Cash accounting has allowed Democrats and Republicans alike to claim “balanced budgets” year in and year out for the state, Chicago and most other municipalities. Sure, there is reporting every year about a billion or two dollars patched over with short term gimmicks, but that’s quibbling compared to the bigger, persistent problem of built-in structural imbalances that cash budgets ignore.

The result, for example, is that Illinois has actually lost over $15 billion dollars on average for the last ten years even as politicians and most of the press claimed “balanced budgets” in each of those years. It’s a similar story for Chicago and most of our towns and cities.

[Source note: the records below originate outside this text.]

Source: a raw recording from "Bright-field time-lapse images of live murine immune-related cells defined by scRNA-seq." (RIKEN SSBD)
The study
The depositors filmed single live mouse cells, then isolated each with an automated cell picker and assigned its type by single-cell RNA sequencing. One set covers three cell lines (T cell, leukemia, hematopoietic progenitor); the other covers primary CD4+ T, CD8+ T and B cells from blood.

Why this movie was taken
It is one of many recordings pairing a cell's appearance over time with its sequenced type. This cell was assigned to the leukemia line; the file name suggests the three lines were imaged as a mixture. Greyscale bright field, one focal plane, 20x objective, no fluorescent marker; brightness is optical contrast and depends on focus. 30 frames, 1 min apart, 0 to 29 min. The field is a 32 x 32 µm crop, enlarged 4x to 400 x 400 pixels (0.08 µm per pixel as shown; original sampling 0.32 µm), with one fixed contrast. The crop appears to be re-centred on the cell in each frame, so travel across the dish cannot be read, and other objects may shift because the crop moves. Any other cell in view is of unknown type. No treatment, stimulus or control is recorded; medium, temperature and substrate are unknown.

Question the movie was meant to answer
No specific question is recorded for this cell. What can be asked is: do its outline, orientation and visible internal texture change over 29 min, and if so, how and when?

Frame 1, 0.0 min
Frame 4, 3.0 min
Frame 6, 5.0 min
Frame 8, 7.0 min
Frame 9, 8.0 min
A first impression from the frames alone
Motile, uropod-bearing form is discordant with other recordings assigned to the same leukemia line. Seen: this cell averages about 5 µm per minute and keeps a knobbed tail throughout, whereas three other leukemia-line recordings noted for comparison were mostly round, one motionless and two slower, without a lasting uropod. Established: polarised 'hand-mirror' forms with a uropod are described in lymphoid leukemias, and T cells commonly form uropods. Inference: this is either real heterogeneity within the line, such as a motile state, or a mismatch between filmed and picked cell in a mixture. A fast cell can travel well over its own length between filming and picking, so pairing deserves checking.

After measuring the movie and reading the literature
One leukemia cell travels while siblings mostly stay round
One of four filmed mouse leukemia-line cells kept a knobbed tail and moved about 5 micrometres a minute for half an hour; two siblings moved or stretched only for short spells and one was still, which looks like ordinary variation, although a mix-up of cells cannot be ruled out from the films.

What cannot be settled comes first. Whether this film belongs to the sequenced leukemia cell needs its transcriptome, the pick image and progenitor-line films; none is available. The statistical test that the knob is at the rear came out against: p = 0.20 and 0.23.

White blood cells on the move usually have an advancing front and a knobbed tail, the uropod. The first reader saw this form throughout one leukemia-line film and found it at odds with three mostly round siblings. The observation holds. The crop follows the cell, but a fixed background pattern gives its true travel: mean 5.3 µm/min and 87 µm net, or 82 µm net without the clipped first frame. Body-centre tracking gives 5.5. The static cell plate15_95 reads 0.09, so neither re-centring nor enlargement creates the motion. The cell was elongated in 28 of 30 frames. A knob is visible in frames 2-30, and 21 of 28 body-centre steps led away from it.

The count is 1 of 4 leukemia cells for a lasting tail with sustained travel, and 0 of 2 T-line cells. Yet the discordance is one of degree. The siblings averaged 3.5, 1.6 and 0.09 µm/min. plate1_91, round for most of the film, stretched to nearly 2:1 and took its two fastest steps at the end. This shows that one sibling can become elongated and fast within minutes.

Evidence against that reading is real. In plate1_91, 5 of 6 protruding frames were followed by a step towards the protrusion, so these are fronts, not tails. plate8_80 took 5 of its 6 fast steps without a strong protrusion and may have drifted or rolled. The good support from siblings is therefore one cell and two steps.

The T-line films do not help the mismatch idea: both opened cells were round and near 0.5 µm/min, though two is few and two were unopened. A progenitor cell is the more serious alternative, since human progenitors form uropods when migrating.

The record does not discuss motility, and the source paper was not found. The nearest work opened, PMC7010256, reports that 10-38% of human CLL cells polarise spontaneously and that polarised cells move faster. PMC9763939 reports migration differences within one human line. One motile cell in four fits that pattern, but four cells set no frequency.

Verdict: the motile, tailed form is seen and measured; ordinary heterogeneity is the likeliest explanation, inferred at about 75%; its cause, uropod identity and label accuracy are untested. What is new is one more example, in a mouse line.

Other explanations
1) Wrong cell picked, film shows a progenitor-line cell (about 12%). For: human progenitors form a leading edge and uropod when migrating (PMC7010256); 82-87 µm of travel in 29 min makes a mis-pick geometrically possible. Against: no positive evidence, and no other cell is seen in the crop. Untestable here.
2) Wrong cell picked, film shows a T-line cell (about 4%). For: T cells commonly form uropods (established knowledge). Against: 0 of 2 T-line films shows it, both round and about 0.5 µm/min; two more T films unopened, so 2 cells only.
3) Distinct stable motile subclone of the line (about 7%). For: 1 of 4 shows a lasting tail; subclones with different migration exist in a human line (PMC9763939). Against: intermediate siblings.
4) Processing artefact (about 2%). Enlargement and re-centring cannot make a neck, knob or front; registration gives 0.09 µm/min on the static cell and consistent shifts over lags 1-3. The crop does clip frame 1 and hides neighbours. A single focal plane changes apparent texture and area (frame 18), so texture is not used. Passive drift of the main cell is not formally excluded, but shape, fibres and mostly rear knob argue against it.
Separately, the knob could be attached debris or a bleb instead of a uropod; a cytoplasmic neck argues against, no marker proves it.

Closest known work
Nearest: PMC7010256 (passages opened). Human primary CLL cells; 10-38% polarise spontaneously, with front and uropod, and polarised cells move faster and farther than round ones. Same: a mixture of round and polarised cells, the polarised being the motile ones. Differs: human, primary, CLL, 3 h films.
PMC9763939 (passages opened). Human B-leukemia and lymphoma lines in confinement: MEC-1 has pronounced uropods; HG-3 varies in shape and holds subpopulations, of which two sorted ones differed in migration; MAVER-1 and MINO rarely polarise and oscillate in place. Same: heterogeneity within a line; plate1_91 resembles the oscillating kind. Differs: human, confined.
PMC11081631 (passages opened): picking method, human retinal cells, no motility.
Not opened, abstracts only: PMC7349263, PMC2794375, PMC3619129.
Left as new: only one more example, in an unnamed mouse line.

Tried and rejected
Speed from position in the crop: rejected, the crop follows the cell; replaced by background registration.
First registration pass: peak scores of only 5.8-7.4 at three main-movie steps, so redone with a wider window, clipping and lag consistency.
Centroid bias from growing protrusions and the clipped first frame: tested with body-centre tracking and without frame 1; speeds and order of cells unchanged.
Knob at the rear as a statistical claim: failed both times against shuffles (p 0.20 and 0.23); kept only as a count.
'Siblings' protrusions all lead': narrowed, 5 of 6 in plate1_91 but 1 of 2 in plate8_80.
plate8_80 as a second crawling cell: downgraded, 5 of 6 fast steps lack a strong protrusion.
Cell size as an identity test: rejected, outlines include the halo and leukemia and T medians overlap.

It’s not unique to Illinois. Cash budget accounting is common for governments around the country, though Illinois politicians have abused it far more than most.

This is a key reason why Illinois voters have been asleep at the switch while their governments sank into crisis. Few know about the issue, as well as most reporters and politicians.

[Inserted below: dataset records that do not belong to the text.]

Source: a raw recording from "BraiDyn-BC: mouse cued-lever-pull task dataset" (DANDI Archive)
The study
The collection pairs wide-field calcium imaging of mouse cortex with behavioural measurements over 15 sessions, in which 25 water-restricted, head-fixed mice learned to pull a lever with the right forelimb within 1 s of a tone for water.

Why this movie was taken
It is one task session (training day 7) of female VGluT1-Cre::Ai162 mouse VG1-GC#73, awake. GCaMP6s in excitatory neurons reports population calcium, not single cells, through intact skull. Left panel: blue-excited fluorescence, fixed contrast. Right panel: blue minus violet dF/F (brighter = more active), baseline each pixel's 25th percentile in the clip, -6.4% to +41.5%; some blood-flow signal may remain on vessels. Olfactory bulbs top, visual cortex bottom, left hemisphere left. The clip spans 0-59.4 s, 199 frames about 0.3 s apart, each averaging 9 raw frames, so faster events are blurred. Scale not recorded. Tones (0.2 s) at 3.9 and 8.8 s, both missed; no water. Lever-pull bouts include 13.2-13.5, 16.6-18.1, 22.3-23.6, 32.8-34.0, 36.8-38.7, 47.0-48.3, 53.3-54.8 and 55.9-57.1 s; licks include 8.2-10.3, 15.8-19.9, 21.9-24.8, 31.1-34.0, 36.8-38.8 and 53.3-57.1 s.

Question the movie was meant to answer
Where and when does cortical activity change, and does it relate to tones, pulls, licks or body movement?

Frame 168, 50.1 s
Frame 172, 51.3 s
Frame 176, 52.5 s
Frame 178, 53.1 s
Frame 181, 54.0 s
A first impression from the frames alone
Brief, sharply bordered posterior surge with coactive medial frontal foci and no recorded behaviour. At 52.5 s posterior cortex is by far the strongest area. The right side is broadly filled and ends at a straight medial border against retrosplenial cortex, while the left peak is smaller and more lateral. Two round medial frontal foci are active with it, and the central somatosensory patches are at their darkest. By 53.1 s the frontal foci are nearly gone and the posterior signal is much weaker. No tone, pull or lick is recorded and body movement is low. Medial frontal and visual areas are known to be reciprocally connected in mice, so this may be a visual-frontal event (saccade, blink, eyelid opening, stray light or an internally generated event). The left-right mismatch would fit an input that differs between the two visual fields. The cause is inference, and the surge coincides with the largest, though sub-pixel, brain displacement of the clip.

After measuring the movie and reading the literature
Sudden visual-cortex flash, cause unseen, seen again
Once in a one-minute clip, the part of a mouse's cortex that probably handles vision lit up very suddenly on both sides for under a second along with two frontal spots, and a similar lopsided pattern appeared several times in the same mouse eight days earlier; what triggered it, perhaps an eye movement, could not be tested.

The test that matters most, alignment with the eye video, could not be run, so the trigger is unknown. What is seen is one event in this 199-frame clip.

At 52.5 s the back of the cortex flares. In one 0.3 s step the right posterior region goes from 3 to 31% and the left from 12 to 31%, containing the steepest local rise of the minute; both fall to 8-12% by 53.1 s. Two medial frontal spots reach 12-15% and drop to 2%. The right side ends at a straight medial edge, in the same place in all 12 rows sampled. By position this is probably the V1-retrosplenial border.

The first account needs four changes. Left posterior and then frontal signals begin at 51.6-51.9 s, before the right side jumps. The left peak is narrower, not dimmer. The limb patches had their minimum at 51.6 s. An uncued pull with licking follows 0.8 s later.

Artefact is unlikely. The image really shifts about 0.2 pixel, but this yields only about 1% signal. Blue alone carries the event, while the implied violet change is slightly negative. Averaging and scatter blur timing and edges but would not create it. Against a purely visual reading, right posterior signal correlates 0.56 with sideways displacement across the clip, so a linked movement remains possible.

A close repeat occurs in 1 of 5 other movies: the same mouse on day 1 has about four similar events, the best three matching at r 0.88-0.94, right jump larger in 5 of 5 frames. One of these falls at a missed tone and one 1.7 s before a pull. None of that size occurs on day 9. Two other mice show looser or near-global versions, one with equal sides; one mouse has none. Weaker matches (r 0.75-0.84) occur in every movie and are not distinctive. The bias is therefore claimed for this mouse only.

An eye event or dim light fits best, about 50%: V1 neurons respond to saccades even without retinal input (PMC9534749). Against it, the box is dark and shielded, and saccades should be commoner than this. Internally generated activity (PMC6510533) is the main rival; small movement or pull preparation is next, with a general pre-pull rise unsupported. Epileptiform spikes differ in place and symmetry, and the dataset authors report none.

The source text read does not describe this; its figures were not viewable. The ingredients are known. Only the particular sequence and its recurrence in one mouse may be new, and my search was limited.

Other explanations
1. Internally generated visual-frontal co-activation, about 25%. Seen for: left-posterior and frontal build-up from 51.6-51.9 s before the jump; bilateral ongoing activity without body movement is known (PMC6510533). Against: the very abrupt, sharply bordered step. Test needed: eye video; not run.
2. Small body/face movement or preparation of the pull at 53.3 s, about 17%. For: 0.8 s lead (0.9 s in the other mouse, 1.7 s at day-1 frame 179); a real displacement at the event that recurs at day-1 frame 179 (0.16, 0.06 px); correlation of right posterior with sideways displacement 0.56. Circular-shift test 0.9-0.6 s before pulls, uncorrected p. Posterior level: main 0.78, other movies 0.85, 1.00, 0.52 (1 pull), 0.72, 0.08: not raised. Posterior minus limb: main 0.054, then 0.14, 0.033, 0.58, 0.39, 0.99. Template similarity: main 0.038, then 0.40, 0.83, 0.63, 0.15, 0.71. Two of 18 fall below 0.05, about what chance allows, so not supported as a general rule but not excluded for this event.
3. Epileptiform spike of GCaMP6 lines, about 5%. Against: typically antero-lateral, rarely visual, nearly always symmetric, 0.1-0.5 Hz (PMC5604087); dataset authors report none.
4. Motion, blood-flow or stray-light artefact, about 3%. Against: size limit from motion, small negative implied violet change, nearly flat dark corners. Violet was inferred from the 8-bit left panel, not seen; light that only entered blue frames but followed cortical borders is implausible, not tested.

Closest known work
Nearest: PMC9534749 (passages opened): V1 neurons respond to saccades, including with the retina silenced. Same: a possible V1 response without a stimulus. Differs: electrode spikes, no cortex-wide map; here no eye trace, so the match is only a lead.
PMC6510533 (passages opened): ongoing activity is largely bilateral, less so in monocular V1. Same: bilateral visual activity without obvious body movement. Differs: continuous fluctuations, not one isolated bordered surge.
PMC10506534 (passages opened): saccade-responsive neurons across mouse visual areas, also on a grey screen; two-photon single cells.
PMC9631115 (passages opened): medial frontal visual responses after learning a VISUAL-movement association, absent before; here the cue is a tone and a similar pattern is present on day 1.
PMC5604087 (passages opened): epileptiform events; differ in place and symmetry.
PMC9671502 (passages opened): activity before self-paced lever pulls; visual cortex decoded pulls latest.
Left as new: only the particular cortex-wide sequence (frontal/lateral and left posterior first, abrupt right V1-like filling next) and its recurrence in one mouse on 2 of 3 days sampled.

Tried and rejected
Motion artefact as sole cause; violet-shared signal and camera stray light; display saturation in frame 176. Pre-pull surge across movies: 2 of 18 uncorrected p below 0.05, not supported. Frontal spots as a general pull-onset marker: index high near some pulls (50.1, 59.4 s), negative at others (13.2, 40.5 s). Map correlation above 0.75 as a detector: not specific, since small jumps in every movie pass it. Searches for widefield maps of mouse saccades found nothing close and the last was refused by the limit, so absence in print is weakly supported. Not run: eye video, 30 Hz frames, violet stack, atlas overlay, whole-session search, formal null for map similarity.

If you are still confused, see the simple, short video linked here from Truth in Accounting, a Northbrook-based nonprofit.

Now, GASB will be holding hearings on the proposed changes to its standards that supposedly would address the problem. The trouble is, those changes don’t really help and would obscure the problem.

GASB has also taken written comments. I submitted mine, which are reproduced below.

The solution is called accrual accounting, which adds in growing debts and excludes income that isn’t really income. GASB is claiming their changes would be a move toward some form of partial accrual accounting, but critics say that’s bluster, covering up the same old problem.

Truth in Accounting has been pounding on the table about this issue longer than we have. They are leading the charge to push GASB to get this right.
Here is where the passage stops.